EXERCISE DESCRIPTION
Scan the listing below. Return every line containing the string "Drosophila".

SUPPLIED MATERIAL
== Segment start ==
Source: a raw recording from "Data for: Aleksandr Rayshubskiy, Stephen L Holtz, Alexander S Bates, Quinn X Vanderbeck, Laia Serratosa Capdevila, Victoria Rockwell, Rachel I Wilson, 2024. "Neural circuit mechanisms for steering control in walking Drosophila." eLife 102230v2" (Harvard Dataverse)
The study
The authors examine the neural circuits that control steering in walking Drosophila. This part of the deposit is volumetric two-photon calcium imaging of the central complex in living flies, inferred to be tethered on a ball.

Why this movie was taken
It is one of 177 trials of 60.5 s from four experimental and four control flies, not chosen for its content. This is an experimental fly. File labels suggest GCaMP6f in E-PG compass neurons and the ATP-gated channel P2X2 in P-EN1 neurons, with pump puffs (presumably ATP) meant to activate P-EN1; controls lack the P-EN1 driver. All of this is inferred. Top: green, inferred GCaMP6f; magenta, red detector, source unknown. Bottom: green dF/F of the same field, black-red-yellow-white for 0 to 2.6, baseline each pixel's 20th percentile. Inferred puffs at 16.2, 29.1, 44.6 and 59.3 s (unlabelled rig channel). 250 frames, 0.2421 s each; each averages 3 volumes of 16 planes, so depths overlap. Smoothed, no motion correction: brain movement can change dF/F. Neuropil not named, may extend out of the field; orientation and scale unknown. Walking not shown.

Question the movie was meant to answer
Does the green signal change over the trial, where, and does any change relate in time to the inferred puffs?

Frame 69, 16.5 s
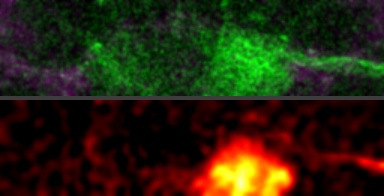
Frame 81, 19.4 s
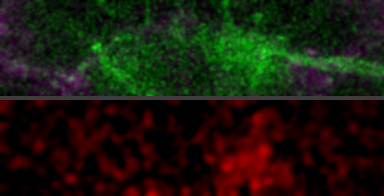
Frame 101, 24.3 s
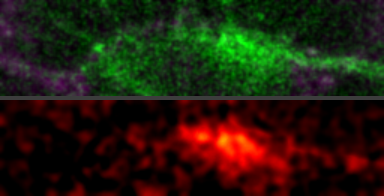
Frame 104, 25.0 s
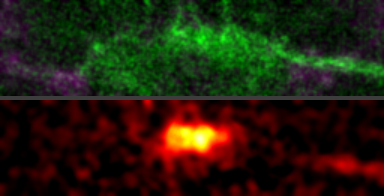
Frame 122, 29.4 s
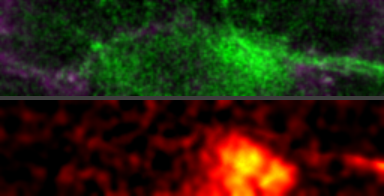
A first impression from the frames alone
Each of four inferred puffs lands activity on the same flank, whatever the starting bump position or strength. Seen: the flank lights at 16.5, 29.4, 44.9 and 59.8 s. Beforehand the crest was weak (puff 1), active at about 1.4 (puff 2), collapsing (puff 3) or compact and strong (puff 4). Established: natural P-EN drive shifts a bump relative to where it already is. Inference: a shared destination looks more like seeding or capture of a bump at a site set by which P-EN1 cells the ATP reaches than like adding a fixed angle. The starting positions span only crest to shoulder, so a similar fixed rotation is not fully excluded.

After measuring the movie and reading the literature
Each puff sends compass activity to one place
In 14 of 14 measurable puffs in two flies, a chemical puff, presumably of ATP, meant to activate the turn-signalling neurons was followed by the compass activity appearing at the same part of the ring, as the authors already say in their Methods.

The compass neurons of the fly brain hold one patch of activity, the bump, whose place on a ring stands for heading. P-EN1 neurons normally push it around the ring as the fly turns. Here P-EN1 cells are inferred to carry an ATP-gated channel and to be driven by puffs. Does a puff add a fixed angle or send the bump to a fixed place?

Two things were not tested. No opened movie is known to have a moved pipette, so the cause of the destination is inferred. And fly 19 alone cannot separate the two readings: its starts are all alike, so landings and shifts both cluster.

The observation holds. In the main movie 4 of 4 puffs light the same flank within one or two frames, with starts spread over 50 degrees and landings over 9. In three more experimental movies 10 of 10 measurable puffs do the same. Over these 14 puffs in two flies the landing resultant is 0.99, against at most 0.67 at random times, and the slope of landing on start is -0.09, where fixed rotation predicts 1. Fly 17 alone gives -0.11 (interval -0.18 to 0.06). Shifts of opposite sign to one place rest on a single good event; a second had almost no bump beforehand. The old sector is dark within a second in 12 of 14; the other two border the new bump. In control fly 01, one of seven puffs exceeded the 95% random-time level on a flank this fly also visits spontaneously; control fly 04 is too dim to count heavily.

Could the processing produce this? Depths are averaged, the lower ring is cropped, and each frame spans 0.24 s. Clustering survives other baselines, readouts, centres and removal of the lower sectors, but removing those sectors moves the landing angle by about 50 degrees, so its exact value is not meaningful. Frame averaging hides any fast sweep. Motion and red brightness change too little. The authors timed puffs by hand to get large jumps, which biases starts but does not create a common landing point.

So a fixed destination is supported for these two flies. That it reflects which P-EN1 cells the ATP reaches, near bridge glomerulus 4 according to the Methods, is reasonable but untested, as is seeding against a saturating push.

This is not new. The source Methods say that in a given experiment the bump tended to jump to the same location in every trial. A modelling paper describes the related result that stimulating heading cells moves the bump to the stimulated site. Only the slope is added.

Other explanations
Fixed rotation relative to the current bump, about 7%. For: natural P-EN drive acts this way; in fly 19 shifts cluster (0.93), and in the main movie they all share a sign (-109 to -161). Against: pooled and fly 17 slopes near zero, main-movie landings span 9 deg against 50 deg of starts, one well-supported opposite-sign shift.

Phase-dependent rotation (a strong push that stops at the edge of the stimulated P-EN1 set), not separable here from seeding a new bump, because frames are 0.24 s. It would also give a fixed destination.

Excitation simply added to the old bump, about 4%. Against: old sector gone in 12 of 14. For: fly17_23 at 14.0 s keeps 0.71 in the old sector and at 25.6 s 1.32, but both sectors lie on the shoulder of the new bump.

Motion, red bleed-through or pressure artefact, under 1%. Spontaneous movement, under 1%: all 14 flank rises exceed their movie's random-time maximum.

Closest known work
PMC12279373 (opened): the nearest; same data and same statement of a fixed destination. What is left is only a number for the pre/post slope.
PMC9286743 (passages opened): ring-attractor model reproducing Kim et al. 2017, where local optogenetic stimulation of heading cells moves the bump to the stimulated site, smoothly for small shifts and by jumps beyond about 90 deg. Differs in stimulating heading cells, not P-EN1.
PMC10881397 (passages opened): P2X2 and ATP in the bridge, but in PFL2 cells.
PMC10881393 (opened): no P2X2 use found.
PMC5440168 (not opened, abstract): P-EN type cells encode heading and angular velocity.
Green et al. 2019, the cited procedure, was not found and not checked; two ids tried from memory were not in the collection.

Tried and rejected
- Motion, red brightness, saturation: rejected.
- Readout, baseline, cropping and ring-centre choices: landing clustering survives all nine variants.
- Per-fly test: fly 19 alone is uninformative about fixed rotation.
- Calling both positive shifts in fly 17 good evidence: withdrawn for 25.6 s, which had almost no bump beforehand.
- Sweep versus jump: not resolvable at 0.24 s per frame.
- fly04 control: too dim to rely on. The 59.8 s puff of fly19_26: dropped, movie ends.
== Segment end ==
EXPECTED ANSWER
Source: a raw recording from "Data for: Aleksandr Rayshubskiy, Stephen L Holtz, Alexander S Bates, Quinn X Vanderbeck, Laia Serratosa Capdevila, Victoria Rockwell, Rachel I Wilson, 2024. "Neural circuit mechanisms for steering control in walking Drosophila." eLife 102230v2" (Harvard Dataverse)
The authors examine the neural circuits that control steering in walking Drosophila. This part of the deposit is volumetric two-photon calcium imaging of the central complex in living flies, inferred to be tethered on a ball.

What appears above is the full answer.